Some participants will complete the CAP-RA questionnaire 1 week after the baseline visit to assess the test-retest reliability of the questionnaire.

In addition, participants will provide weekly pain and fatigue self-report via text message (SMS) for 12 weeks.

Recruitment & Eligibility

Status
COMPLETED
Sex
All
Target Recruitment
95
Inclusion Criteria
  • Adult (age≥18y) of any sex and ethnicity.
  • Satisfy EULAR criteria for RA.
  • Active RA, as defined as DAS28 ≥3.2 at baseline visit
Exclusion Criteria
  • Unable to give informed consent.
  • Insufficient understanding of spoken or written English to comply with the requirements of the study protocol
  • Unable or unlikely to complete the proposed 12-week study follow up (eg. moving house, terminal diagnosis, current or planned pregnancy).
  • Active comorbidity (e.g. uncontrolled diabetes mellitus, cancer, infection) requiring changes in medical treatment at baseline
  • Major active psychiatric condition (e.g. major depression)
  • Inability to meet the requirements of clinical assessments

Study & Design

Study Type
OBSERVATIONAL
Study Design
Not specified
Primary Outcome Measures
NameTimeMethod
Bodily pain12 weeks

Numerical Rating Scale (0-10) of bodily pain - increasing severity

Psychometric properties of CAP-RA1 week test-retest

A detailed assessment of the psychometric properties of CAP-RA. Higher scores indicate stronger central mechanisms of pain

Secondary Outcome Measures
NameTimeMethod
Swollen joints12 weeks

Swollen joint count (0-28)

Quantitative Sensory Testing12 weeks

Validation of CAP-RA as a measure of central sensitization. Lower pressure pain detection thresholds indicate greater sensitivity to painful stimulation. Higher temporal summation indicates dysfunctional pain response. Higher conditioned pain modulation indicates more dysfunctional pain response.

Fatigue12 weeks

Bristol Rheumatoid Arthritis Multidimensional Fatigue Scale (BRAFS). 0-70 scale of increasing fatigue.

Physical activity12 weeks

International Physical Activity Questionnaire (IPAQ) -short form. Lower scores indicate less physical activity.

Functional status12 weeks

Health Assessment Questionnaire (HAQ). Range 0-3 with higher scores indicating greater disability.
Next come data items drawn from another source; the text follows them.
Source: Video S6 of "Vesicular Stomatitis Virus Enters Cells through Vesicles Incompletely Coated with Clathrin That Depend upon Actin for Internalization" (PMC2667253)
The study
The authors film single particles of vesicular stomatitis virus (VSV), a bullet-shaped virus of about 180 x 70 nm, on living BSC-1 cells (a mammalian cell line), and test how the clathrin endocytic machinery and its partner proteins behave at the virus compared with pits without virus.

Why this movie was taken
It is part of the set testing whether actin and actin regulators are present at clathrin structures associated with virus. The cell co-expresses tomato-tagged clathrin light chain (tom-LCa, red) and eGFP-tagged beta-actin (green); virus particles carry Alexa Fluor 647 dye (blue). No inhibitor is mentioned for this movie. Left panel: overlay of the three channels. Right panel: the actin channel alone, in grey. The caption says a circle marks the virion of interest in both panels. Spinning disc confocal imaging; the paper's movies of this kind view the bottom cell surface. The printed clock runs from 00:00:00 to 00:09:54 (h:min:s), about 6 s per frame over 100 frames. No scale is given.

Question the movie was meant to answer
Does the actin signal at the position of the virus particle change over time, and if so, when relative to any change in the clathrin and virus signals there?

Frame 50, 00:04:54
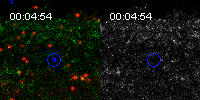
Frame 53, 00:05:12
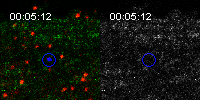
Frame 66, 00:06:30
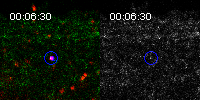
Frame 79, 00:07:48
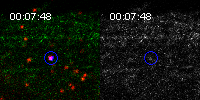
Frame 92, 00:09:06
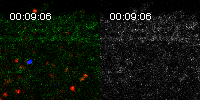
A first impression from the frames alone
Beta-actin gathers at the virus only after its clathrin coat is full, and disappears as the coat is lost. Seen in the frames: beta-actin in the circle stays like the surrounding cortex while most of the clathrin accumulates (318-366 s). It rises from about 372 s and is clearest at 408-480 s, while clathrin is almost level. It falls at 486-492 s with the coat and is at background by 498 s, when the virus jumps away. One bright actin pixel remains inside the circle at 492 s, when clathrin is nearly gone, so some actin may outlast the coat by a frame. Inference: filaments assemble beside a stalled, full coat and help close or release it. This one particle shows order in time, not a requirement for actin. The actin signal flickers strongly from frame to frame.

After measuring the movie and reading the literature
Actin joins one virus pit after most clathrin
At the single virus particle filmed entering a cell with labelled actin, the actin rose above background only after most of the clathrin coat had built up, roughly half a minute to a minute behind it, and was gone when the coat was lost and the virus moved away, an order the source paper already describes and draws.

Limits first. Only one virus particle in this paper's films carries tagged actin with it (1 of 1), so the result cannot be repeated here. No cell with red clathrin alone is available to measure light leak. A late actin step is not special to the virus: 5 of 29 complete virus-free pit tracks show one at p<0.05, and one rises more (31 against 25).

What is seen: the virus drifts on the surface without clathrin until about frame 53, gains a coat, sits nearly still, then loses the coat and jumps at frame 84. Actin is at background before the coat (-0.1), barely above it while clathrin nears its plateau (6.1, frames 58-62), and clear from frame 63 (27.9, frames 63-82). It is at background again at frame 84. In those frames 0 of 445 other positions match it; over any 20-frame window 2 of 239 do, both at very bright early clathrin. Half-rise of actin trails clathrin by 39 s (27-64 s), or 45-74 s with other apertures. The sign is stable, the size is not.

Light leak feeds some signal, since virus-free pits look green in proportion to their clathrin. Yet the virus pit lies below that line early and above it late, so leak alone is unlikely to set the timing. Saturated red pixels and flickering actin weaken the measurement. Actin outlasting the coat rests on one frame and is not supported.

Other movies, one particle each: Arp3, cortactin and dynamin all rise late on the clathrin plateau (3 of 3). Auxilin peaks as the coat starts to fall. These agree with the order but are not actin.

The paper already holds the result. Fig 5A plots this event and Fig 5B averages nine. Fig 6 shows that actin drugs cut completion, not capture. The discussion and Fig 8 place actin after coat growth stops. The reader's order and 'stalled coat' agree with that; 'full coat' does not, since the authors argue for a partial coat. Stalling, force and requirement are inferred, not shown by this film. The same group's follow-up and virus-free work give the same logic.

One mismatch remains. The authors' three-point weighting applied to this film gives about 4-8% actin at 36-54 s where they plot 13-15%. Mask, raw data or display clipping could explain it. The timing in this film is confirmed for one event; the finding is in the source paper.

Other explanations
Spill-over as sole cause, 5%: virus-free green scales with red, and may supply up to about half of the late raw signal; but green is low at f58-62 with clathrin high, and later exceeds the line. No single-label control exists.
Chance fluctuation of actin at a bright pit, not tied to the virus, 10%: for, 5 of 29 virus-free tracks step at p<0.05, one rises more than the virus, and 2 of 239 sites reach its 20-frame level; against, 0 of 445 sites in the same frames and timing bounded by the coat.
Actin rises in step with clathrin and the lag is detection noise or red saturation, 10%: for, Fig 5A and 5B and the word 'steadily'; against, bootstrap and the aperture series. The wider, mostly unclipped aperture also levels near f60, with a later creep of about 15-20%, so saturation is only partly excluded.

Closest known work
Nearest: PMC2667253 (source; opened): same event, same order; it gives no lag in seconds in the passages read and plots an earlier onset. What is left as new: at most the size of the lag at one particle.
PMC2947997 (opened): coat stalls on the long VSV axis, then actin machinery is recruited; short DI-T particles lack the cortactin burst and actin need. Uses cortactin and latrunculin B rather than tagged actin.
PMC9217951 (opened): without virus, branched actin assembles at sites stalled between coat expansion and scission, plateau about 10 s.
PMC3323523 (search result only, not opened): dynamin-actin feedback.

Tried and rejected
Spill-over as full explanation. Random cortical fluctuation: rejected for the same frames (0 of 445), weaker over any window (2 of 239). The late step as a virus-specific mark: not supported (5 of 29 virus-free tracks). Saturation hiding in-step growth: only partly excluded. Actin outlasting the coat: one frame, not supported. Actin at the virus after release (f84-100 mean 9.5): within 1.8 SD of the spatial null, dropped. Reproducing Fig 5A: clathrin and the broad late actin level match, but early actin does not in 8 aperture settings (4-6.5% and 4.5-8.3% against 15 and 13%). First ring detector failed, replaced. Loss-aligned virus-free pits: green rises only from about 9 to 13.

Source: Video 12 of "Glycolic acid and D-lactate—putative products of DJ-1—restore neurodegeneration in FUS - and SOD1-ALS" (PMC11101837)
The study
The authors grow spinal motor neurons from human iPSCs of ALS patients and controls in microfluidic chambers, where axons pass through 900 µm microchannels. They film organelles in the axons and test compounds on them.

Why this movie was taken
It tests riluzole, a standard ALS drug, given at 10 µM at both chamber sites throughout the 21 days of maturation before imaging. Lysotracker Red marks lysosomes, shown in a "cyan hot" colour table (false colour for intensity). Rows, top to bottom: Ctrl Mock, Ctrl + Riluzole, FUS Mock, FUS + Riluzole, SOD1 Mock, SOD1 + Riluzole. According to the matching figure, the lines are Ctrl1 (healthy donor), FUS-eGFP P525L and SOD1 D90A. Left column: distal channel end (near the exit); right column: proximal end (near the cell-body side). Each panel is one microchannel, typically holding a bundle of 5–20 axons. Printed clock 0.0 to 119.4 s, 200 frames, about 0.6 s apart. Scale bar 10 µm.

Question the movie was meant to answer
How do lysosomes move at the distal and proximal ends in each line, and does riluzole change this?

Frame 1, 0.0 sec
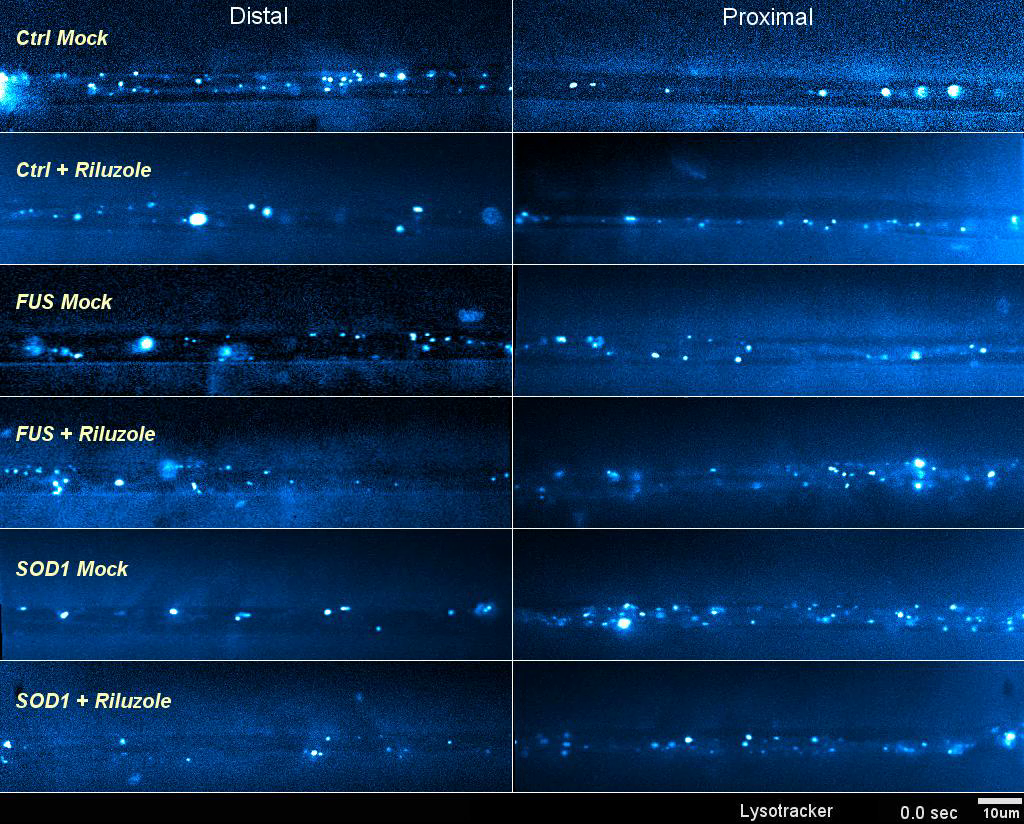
Each channel holds a bundle of motor axons that carry lysosomes along parallel microtubules. Lysotracker accumulates in acidic compartments, so the puncta are lysosomes, probably together with acidified late endosomes and autolysosomes. In axons generally, microtubule plus ends point away from the cell body; kinesins carry these organelles outward and dynein brings them back, delivering degradative cargo to the soma. The FUS mutation disrupts the protein's nuclear import signal, whereas SOD1 D90A alters a cytosolic enzyme, so the two could impair transport by different routes. Riluzole dampens sodium currents and glutamate release. As it was present for 21 days, the movie tests its chronic effect on transport, not an acute response.

At the start, every channel contains acidified organelles, so all lines and treatments keep some lysosomes at both ends. Untreated control axons carry many small puncta distally, in roughly two files, but few proximally, where several are large and round, perhaps swollen or clustered lysosomes or out-of-focus ones. Untreated SOD1 axons show the reverse: sparse distally, crowded proximally. FUS axons hold small puncta and larger bodies at both ends. Axon number varies between channels, so these counts alone cannot establish a disease or drug effect, and one frame cannot tell moving lysosomes from stalled ones.

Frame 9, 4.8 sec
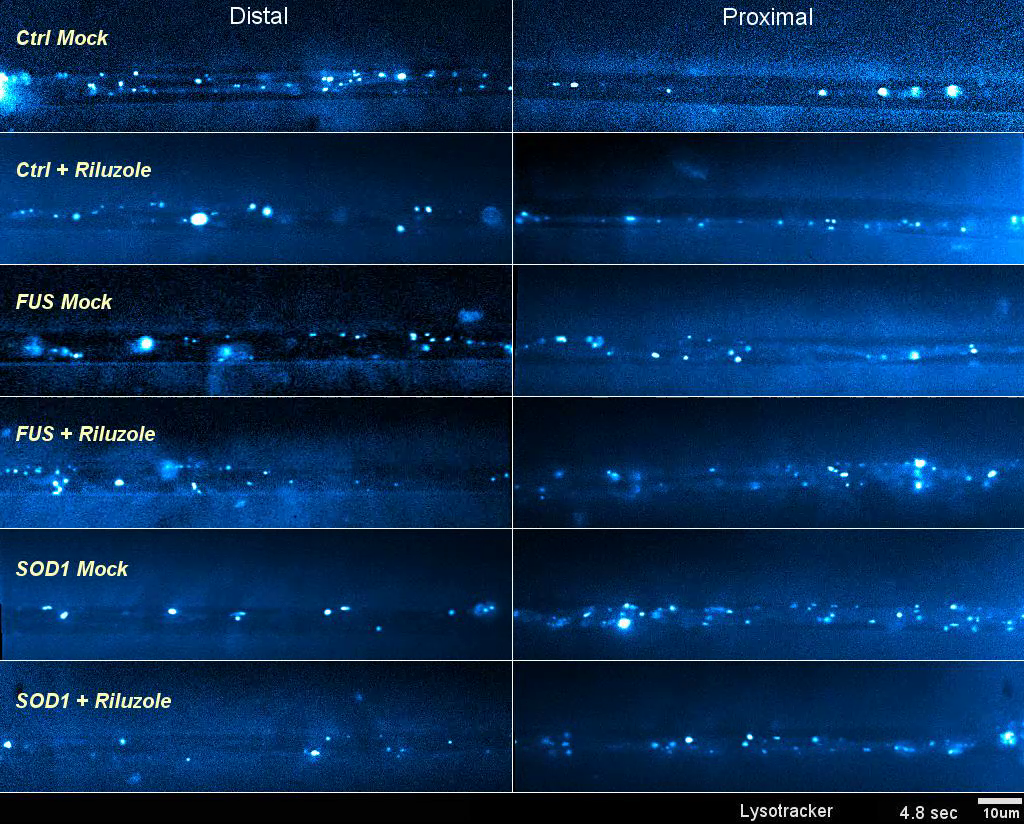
Motors are already at work in several channels, although most lysosomes stay put over these five seconds. In the proximal untreated control, the smaller of two neighbouring lysosomes runs past a nearly stationary one, covering 8-9 µm at about 1.8 µm/s. That speed is within the range of motor-driven transport and much too fast for diffusion. The run points away from the soma if the panels follow the orientation used in earlier work with these chambers (PMC6233479), so kinesin is the likely driver.

Riluzole-treated axons carry cargo too. In proximal FUS axons, one lysosome runs about 6 µm outward into a small cluster; in proximal control axons, another covers about 6 µm somaward to reach a resting neighbour. In treated control distal axons, one lysosome separates from another by about 2.5 µm, and in the sparse untreated SOD1 distal axons one advances 5-6 µm. Proximal untreated SOD1 axons are crowded, yet two lysosomes can be followed as they approach each other.

FUS distal axons barely change, with or without riluzole, and their large bodies hold position, perhaps docked, engaged by opposing motors or too bulky to pass. Five seconds cannot separate stalled from pausing organelles.

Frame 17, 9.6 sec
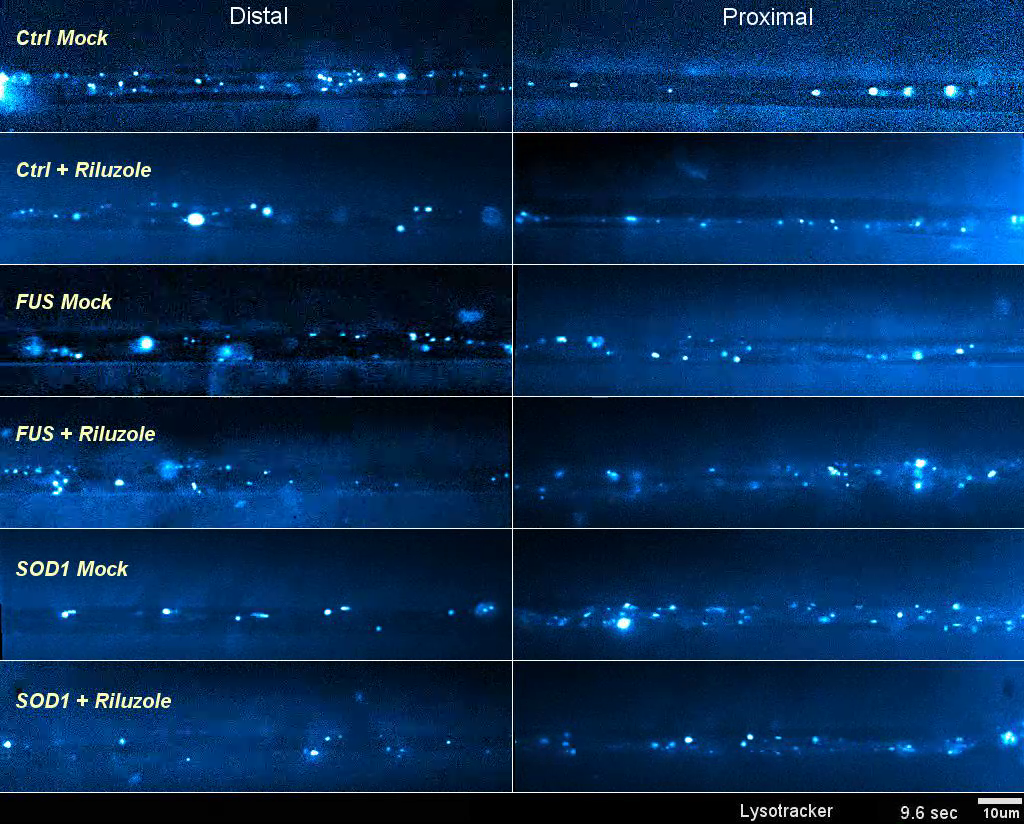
One lysosome can reverse direction within seconds, so the same organelle probably carries both kinesin and dynein. In riluzole-treated proximal control axons, the lysosome that had just run somaward turns and travels about 7 µm back outward at roughly 1.5 µm/s, slipping past a dim resting one. Treated axons thus switch motors normally enough to shuttle cargo, and in treated proximal FUS axons another lysosome runs 6-7 µm outward.

Untreated SOD1 distal axons also support transport despite holding few organelles. One lysosome closes on a nearly stationary neighbour until the two overlap, and another leaves its neighbour by about 4-5 µm, both somaward if the panels follow the channel layout. Overlap need not mean fusion: the organelles may lie in different axons.

In proximal untreated controls, the small runner goes on outward for about 6 µm at 1.2 µm/s. Several large lysosomes creep 1-2 µm the same way while others stay put, which argues against stage drift. Size alone therefore need not stall a lysosome, which weakens bulk as the explanation for the still FUS bodies.

FUS distal axons remain almost static with or without riluzole, but a proximal untreated FUS lysosome moves about 3 µm outward.

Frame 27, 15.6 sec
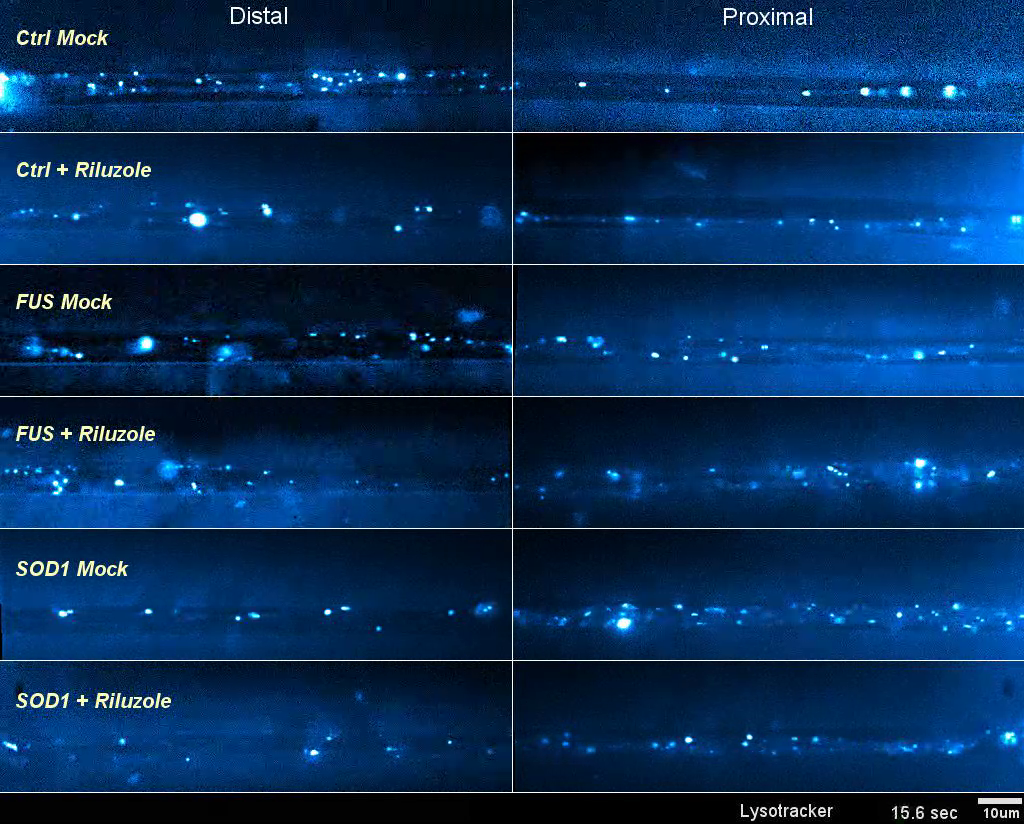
Transport in these axons is visibly bidirectional, and crowded proximal SOD1 axons take part: one lysosome there runs about 9 µm somaward at roughly 1.5 µm/s, probably driven by dynein if the panels follow the channel layout. In untreated SOD1 distal axons, one moves about 4 µm outward, faster at first and then slowing, so these axons support both directions. In proximal untreated controls, one lysosome creeps about 2 µm outward at roughly 0.4 µm/s, while another rests and then shifts about 2 µm the opposite way. Such pausing is probably motors detaching or opposing one another, so a still lysosome is not necessarily disabled.

Riluzole-treated axons also carry cargo. In proximal FUS axons, the lysosome that had run into a small cluster emerges on its outward side, looking blurred as if out of focus, and continues about 8 µm at 1.4 µm/s; the short string it leaves behind was there before it arrived, so this is passage rather than dispersal. In control distal axons, a small lysosome closes 2-3 µm on a larger one, and the two touch without clear fusion.

FUS distal axons stay nearly static with or without riluzole, so the drug shows no evident rescue there.

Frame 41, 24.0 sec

Change and trajectory of bodily pain12 weeks

Responses to mobile phone text messages giving 0-10 pain scores.

Change and trajectory of fatigue12 weeks

Responses to mobile phone text messages giving 0-10 fatigue scores

Neuropathic pain mechanisms12 weeks

PainDETECT. Higher scores indicating greater neuropathic pain mechanisms.

Mental health12 weeks

Hospital Anxiety and Depression Scale (HADS) - depression and anxiety. Higher scores indicating worse feelings of anxiety and lower mood.

Central sensitization12 weeks

Central Sensitisation Inventory 9 (CSI-9). Higher scores indicate greater central sensitisation.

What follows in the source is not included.